Amnesty slams Greek authorities for 'treating migrants as criminals'

By agency reporter
July 27, 2010

The Greek authorities should immediately review their policy of locking up asylum-seekers and irregular migrants, including many unaccompanied children, Amnesty International said in a new report today (27 July).

The report reveals that many are held in poor conditions in border guard stations and immigration detention centres with limited or no access to legal, social and medical aid.

The report's approach is clear from its title, “Greece: Irregular migrants and asylum-seekers routinely detained in substandard conditions”. It reveals that in the vast majority of detention facilities visited by Amnesty International delegates, conditions ranged from inadequate to very poor. Those detained told Amnesty of instances of ill-treatment by coastguards and police.

“Asylum-seekers and irregular migrants are not criminals,” said Nicola Duckworth, Amnesty's Europe and Central Asia Programme Director, “Yet, the Greek authorities treat them as such, disregarding their rights under international law”.

She added, “Currently, migrants are detained as a matter of course, without regard to whether such measure is necessary. Detention of asylum-seekers and migrants on the grounds of their irregular status should always be a measure of last resort.”

Detention prior to deportation can last for up to six months in Greece for asylum-seekers and irregular migrants. Greek law also makes irregular entry into and exit out of the country a criminal offence.

Tens of thousands of irregular migrants and asylum-seekers arrive in Greece each year. The vast majority of asylum-seekers and individuals fleeing war-torn countries reach the country through the Greek-Turkish land and sea borders. They are mostly Afghan, Somali, Palestinian, Iraqi and Eritrean.

“After an often-hazardous journey, migrants end up in detention centres without access to a lawyer, interpreters or social workers,” explained Duckworth, “As a result, their circumstances are not assessed correctly and many in need of international protection may be sent back to the places they have fled, while others may be deprived of appropriate care and support”.

Irregular migrants and asylum-seekers are not informed about the length of their detention or about their future. Amnesty reports that they can be kept for long periods of time in overcrowded facilities with unaccompanied minors being detained among the adults. Those detained have limited access to medical assistance and hygiene products.

Few asylum-seekers are recognised as refugees by the Greek authorities.
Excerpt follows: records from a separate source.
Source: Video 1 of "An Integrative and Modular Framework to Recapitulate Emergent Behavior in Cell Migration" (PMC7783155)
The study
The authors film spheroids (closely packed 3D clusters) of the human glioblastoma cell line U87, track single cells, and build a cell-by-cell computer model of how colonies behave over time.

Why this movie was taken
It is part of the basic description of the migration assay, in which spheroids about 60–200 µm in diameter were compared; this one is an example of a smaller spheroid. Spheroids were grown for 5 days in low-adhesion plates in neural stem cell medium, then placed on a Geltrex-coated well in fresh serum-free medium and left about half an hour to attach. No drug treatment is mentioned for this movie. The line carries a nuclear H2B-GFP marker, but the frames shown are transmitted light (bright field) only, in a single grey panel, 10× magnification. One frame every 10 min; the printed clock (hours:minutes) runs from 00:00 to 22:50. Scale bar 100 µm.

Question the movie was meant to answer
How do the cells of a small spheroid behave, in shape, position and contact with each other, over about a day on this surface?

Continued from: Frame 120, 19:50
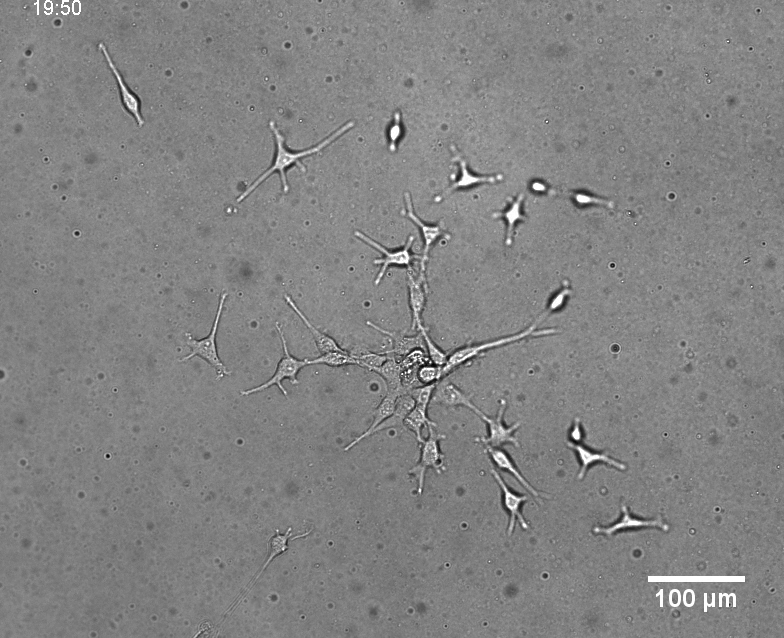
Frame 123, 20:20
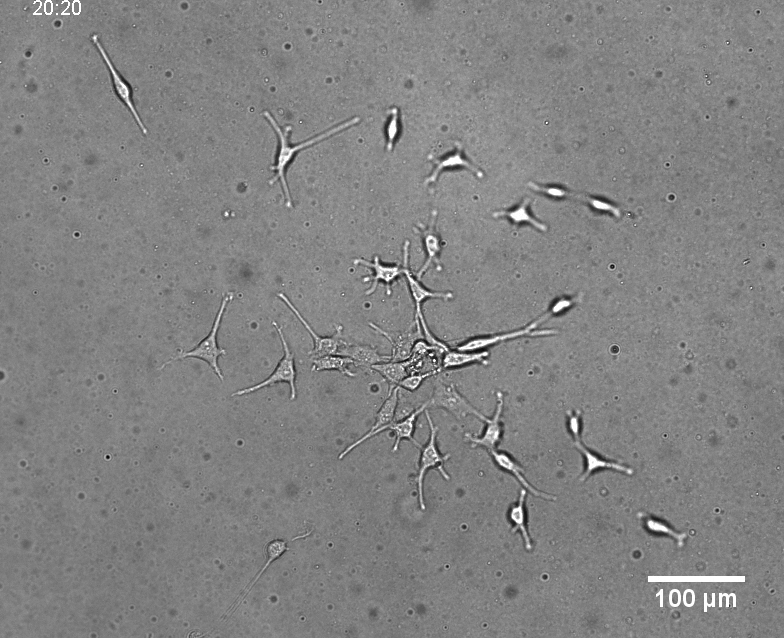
The core is still feeding cells outward: its bright-rimmed round cell polarised, drew out beside the right-hand long process by 20:10, and by 20:20 was a blunt-fronted body reaching about 40 µm from the core. Only one cell emerged, so delayed spreading fits better than division. It may be using its neighbour as a track, or simply entering open matrix.

Below it, a core cell lost its link to the cells underneath between 20:10 and 20:20 and swung flat against the core, opening bare matrix. The left star-shaped cell parted from its neighbour by 20:10, and that neighbour turned ragged-edged.

The upper-left star-shaped cell dropped its long lower arm by 20:00, then lengthened another, again suggesting that losing one arm frees others to grow. The detached lower-right cell withdrew its inner end and collapsed outward by 20:10, so its spread state was temporary. The outer pair shifted about 20 µm outward, still linked.

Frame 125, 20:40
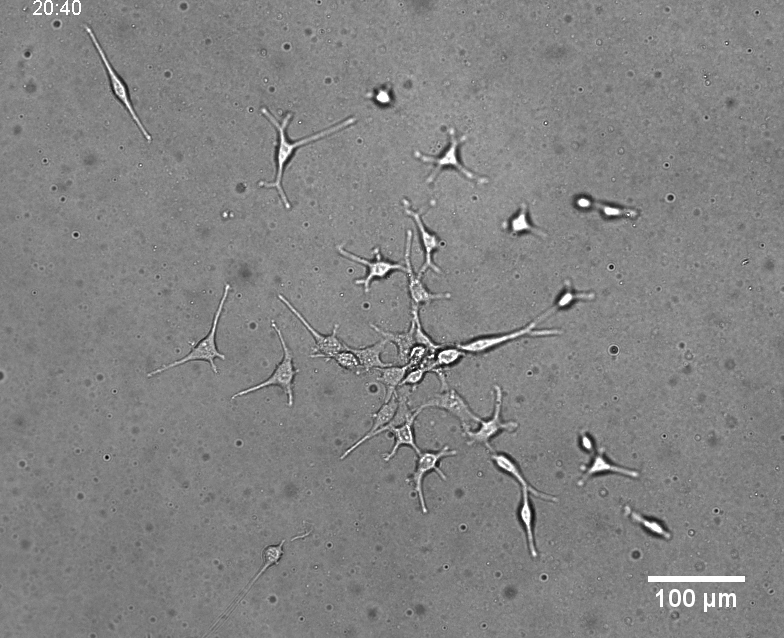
Outward movement is being undone wherever a cell's front loses its grip. The cell I said had emerged from the core withdrew its blunt front by about 25 µm by 20:30 and is again a compact, bright-rimmed body at the core edge, so 20:20 showed a reversible excursion, not a departure.

In the upper region, the three-armed cell reached the linked pair's inner cell at 20:30. By 20:40 they had parted: the three-armed cell was compact, and its contact had jumped about 35 µm toward its outer partner and rounded up. Probably tension pulled it along its surviving link as its adhesions failed, though contact-induced retraction would fit too. The topmost spindle balled up without visible contact and moved outward, so touch is not required.

Elsewhere cells re-extend: the detached lower-right cell now has a process toward the colony, reversing its polarity, and the lower chain's front cell stretches along its neighbour's process. The departed leader's partner shortened toward it, still close.

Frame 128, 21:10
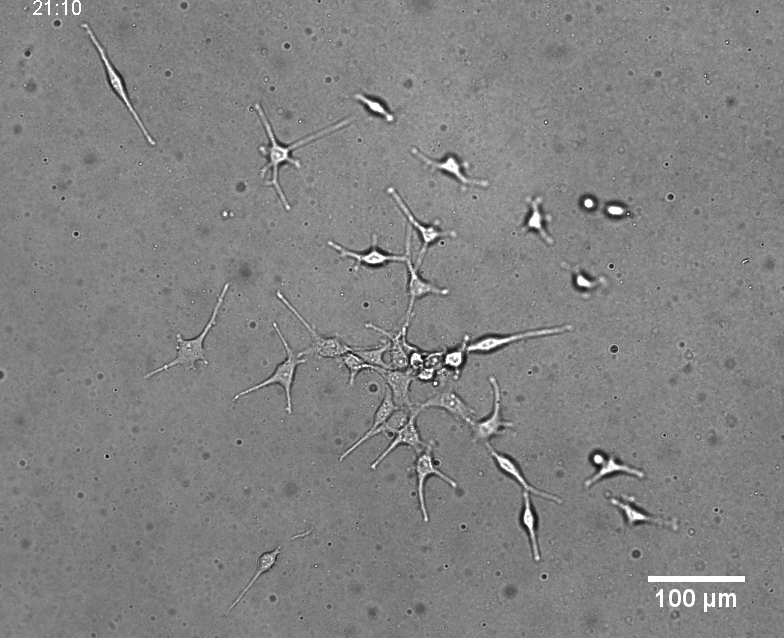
Weak outer grips keep failing while core and left-hand cells hold or remake their contacts. The thin tether between the right-hand long process and its outermost cell was still present at 20:50 and gone by 21:00. The freed cell moved outward, about 20 µm in all, as a compact body, while the forked process became one straight arm. Opposing traction probably snapped the tether.

The outer linked pair lost its long outer arm by 20:50, and both cells are now compact with a narrow gap between them. The departed leader's partner has rounded against it, so that contact outlasted the partner's hold on the matrix. Several core cells also rounded; lost matrix or neighbour grip fits, and I see no furrow.

Recovery runs alongside. The topmost spindle re-spread to about 40 µm, and the detached lower-right cell's body moved roughly 20 µm along its colony-facing process while regrowing an outward arm. The left star-shaped cell regained its neighbour by 21:00.

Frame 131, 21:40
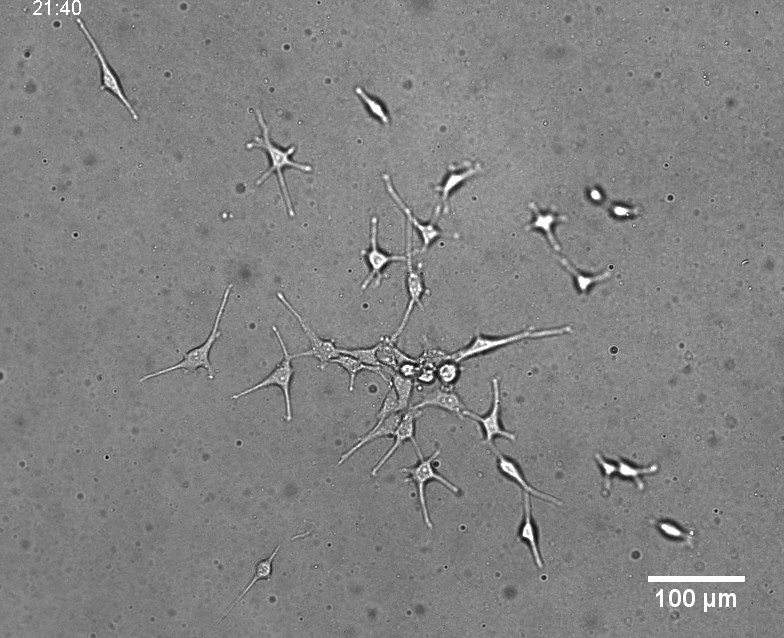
Cells at the outer edge are re-spreading and probing for neighbours after the recent run of grip failures, so most of those collapses were temporary. On the right, the compacted former three-armed cell put out short arms, and by 21:30 one appears to meet a process from the cell freed from the right-hand tether. The departed leader's rounded partner flattened beside it by 21:30 and grew arms, consistent with a contact that keeps a cell close while its matrix adhesions rebuild.

Other cells trade arms. The upper-left star-shaped cell's 80–90 µm arm shrank stepwise while others grew or straightened. The far upper-left spindle withdrew about 30 µm of tail behind a stable tip, suggesting rear release. Between 21:30 and 21:40 the cell below the topmost spindle swung an arm down to the upper file.

The detached lower-right cell lost its colony-facing process and its body collapsed about 35 µm outward by 21:30, so its reversal failed. One core cell became smoothly round; mitotic rounding or detachment would fit, but no furrow shows.

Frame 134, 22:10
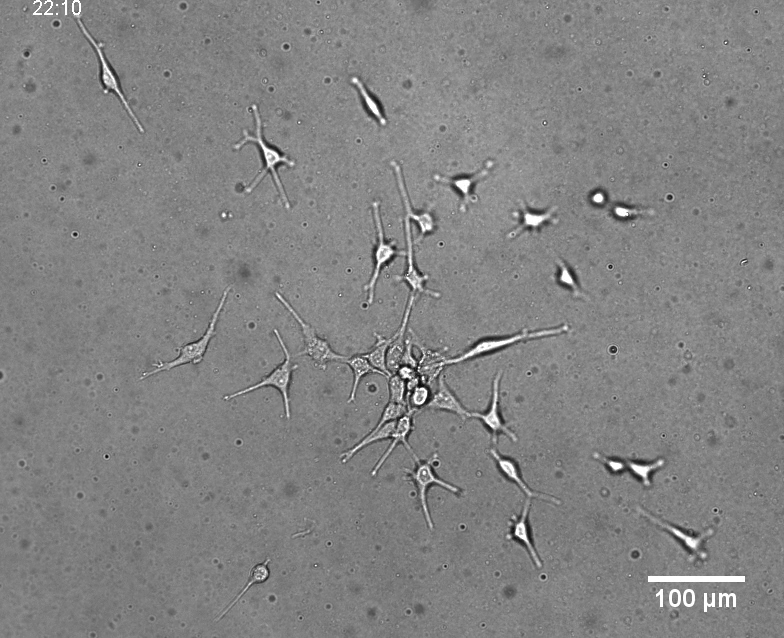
The colony keeps trading tension-bearing links for new arms, with cells rebuilding their grip after contacts fail. On the right, the two cells that had just met stayed joined by a long, thin strand at 21:50, while the tethered cell lost its outer arm. By 22:00 the strand was gone, leaving its partner with short arms all round. This fits a loss of dominant tension, although direct contact-induced retraction remains possible. Likewise, the cell below the topmost spindle lost its arm to the upper file by 22:00, became compact, then put out three arms.

The detached lower-right cell put a process back toward the colony by 21:50. Its tip then held nearly still while the body moved outward, drawing the process out to about 65 µm, so by 22:10 it works as a trailing tail and its length does not predict the cell's direction.

In the core, the round cell travelled about 40 µm across the core margin without flattening. Pulling neighbours may be carrying it; steady displacement and the absence of a furrow give no support for division. The cell below it fanned out to touch the core again.

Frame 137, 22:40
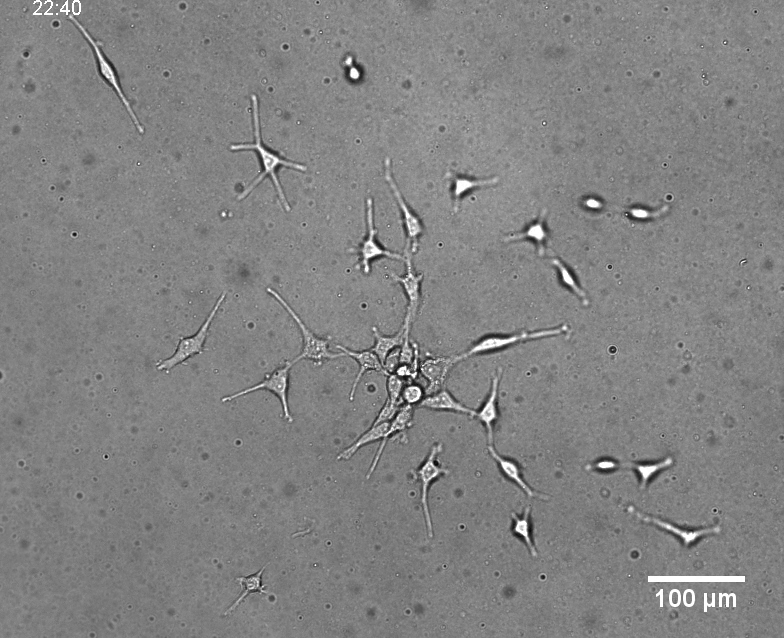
Tension in the colony is being rerouted rather than steadily lost: as one link or arm fails, a neighbouring contact often takes over. In the lower chain, the bottom cell lost its bridge by 22:30 and compacted, while the cell at the chain's top dropped its side arm and joined the spindle below. Beside the upper file, a cell dropped its long outer-to-inner arm's core-facing half by 22:40 but kept its sideways contact with the file. The cell below the core lost its thread to the core by then and narrowed. These patterns fit contraction unloading at the weakest adhesion, though I cannot see force.

Outer cells behave similarly without neighbours: the topmost spindle balled up within ten minutes, and the lower-left single cell exchanged much of its tail for short arms. Conversely, the formerly tethered right-hand cell elongated and nearly meets its old partner again.

The round core cell moved only about 10 µm and became more circular; no furrow shows, so mitotic rounding remains unproven.

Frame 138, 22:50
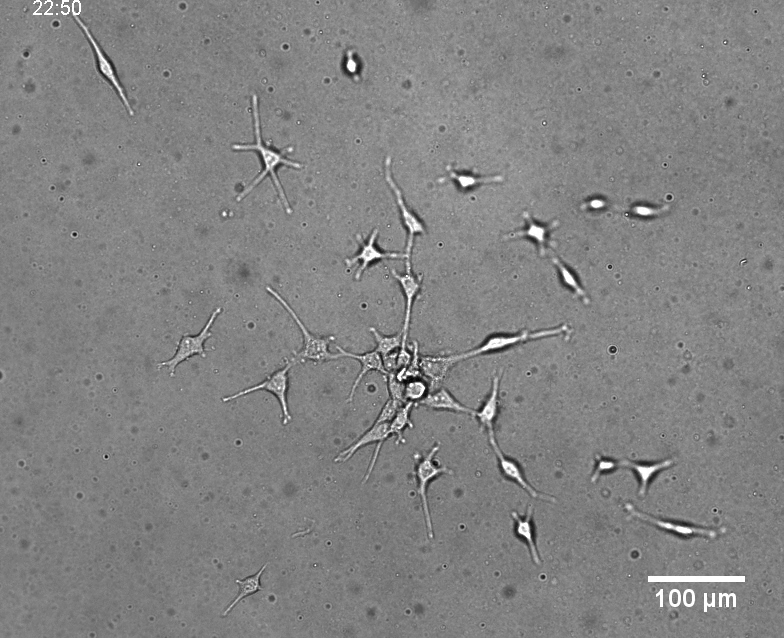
The colony ends the recording still reorganising, with release of one adhesion again letting other arms grow or straighten. Beside the upper file, the star-shaped cell's outer arm fell from about 50 to 25 µm in ten minutes and short arms now ring its body, while its contact with the file held. The file itself narrowed into a straight strand, suggesting it bears tension.

The detached lower-right cell lost its bend and became a straight spindle, and the far upper-left spindle withdrew about 20 µm of tail, consistent with local adhesions letting go. Meanwhile, the departed leader's compact partner put out arms beside it, so it is regaining its grip. The round core cell barely moved and shows no furrow, so its rounding remains unexplained.

Over the day, the small spheroid has opened into singles, pairs and a remnant core network, probably through traction against matrix outcompeting repeatedly rebuilt cell contacts. Division contributed little that I could see: the one probable case was in the core at about 14:10.

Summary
Migration out of the spheroid appears to depend on a changing balance between cells' grip on the matrix and their hold on each other. At 00:00 rim cells were already extending flattened processes from a rounded core 65–70 µm across. By 02:30 leaders had pulled their bodies outward, and by 03:30 followers were moving along or behind them in short files. The core opened into a branched network by 06:30. From about 09:30 files split into groups, although cells often rebuilt contacts, and by about 14:00 the left chain had mostly become spread single cells. After 16:00 many bridges failed; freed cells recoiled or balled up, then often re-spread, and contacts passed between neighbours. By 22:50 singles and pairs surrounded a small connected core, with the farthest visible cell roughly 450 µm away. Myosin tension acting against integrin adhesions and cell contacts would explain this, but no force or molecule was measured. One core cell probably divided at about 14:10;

From the over 30,000 asylum applications examined in 2009, only 36 were granted refugee protection status while 128 were granted subsidiary protection status.

The duration and poor conditions of their detention provoked irregular migrants and asylum-seekers to stage protests in Venna, north-east Greece in February 2010. Likewise, in April 2010, irregular migrants went on hunger strike on the island of Samos to protest against their length of detention.

Duckworth insisted, “Detention cannot be used as a tool to control migration. The onus is on the authorities to demonstrate in each individual case that such detention is necessary and proportionate to the objective to be achieved and that alternatives will not be effective.”

Amnesty International believes the plans being developed by the Greek authorities to establish screening centres should include alternative approaches, such as those running open or semi-open centres for people arriving in the country. They say the authorities need to ensure that irregular migrants and asylum-seekers arriving at those centres have access to free legal assistance and interpreters in languages they understand, as well as medical assistance.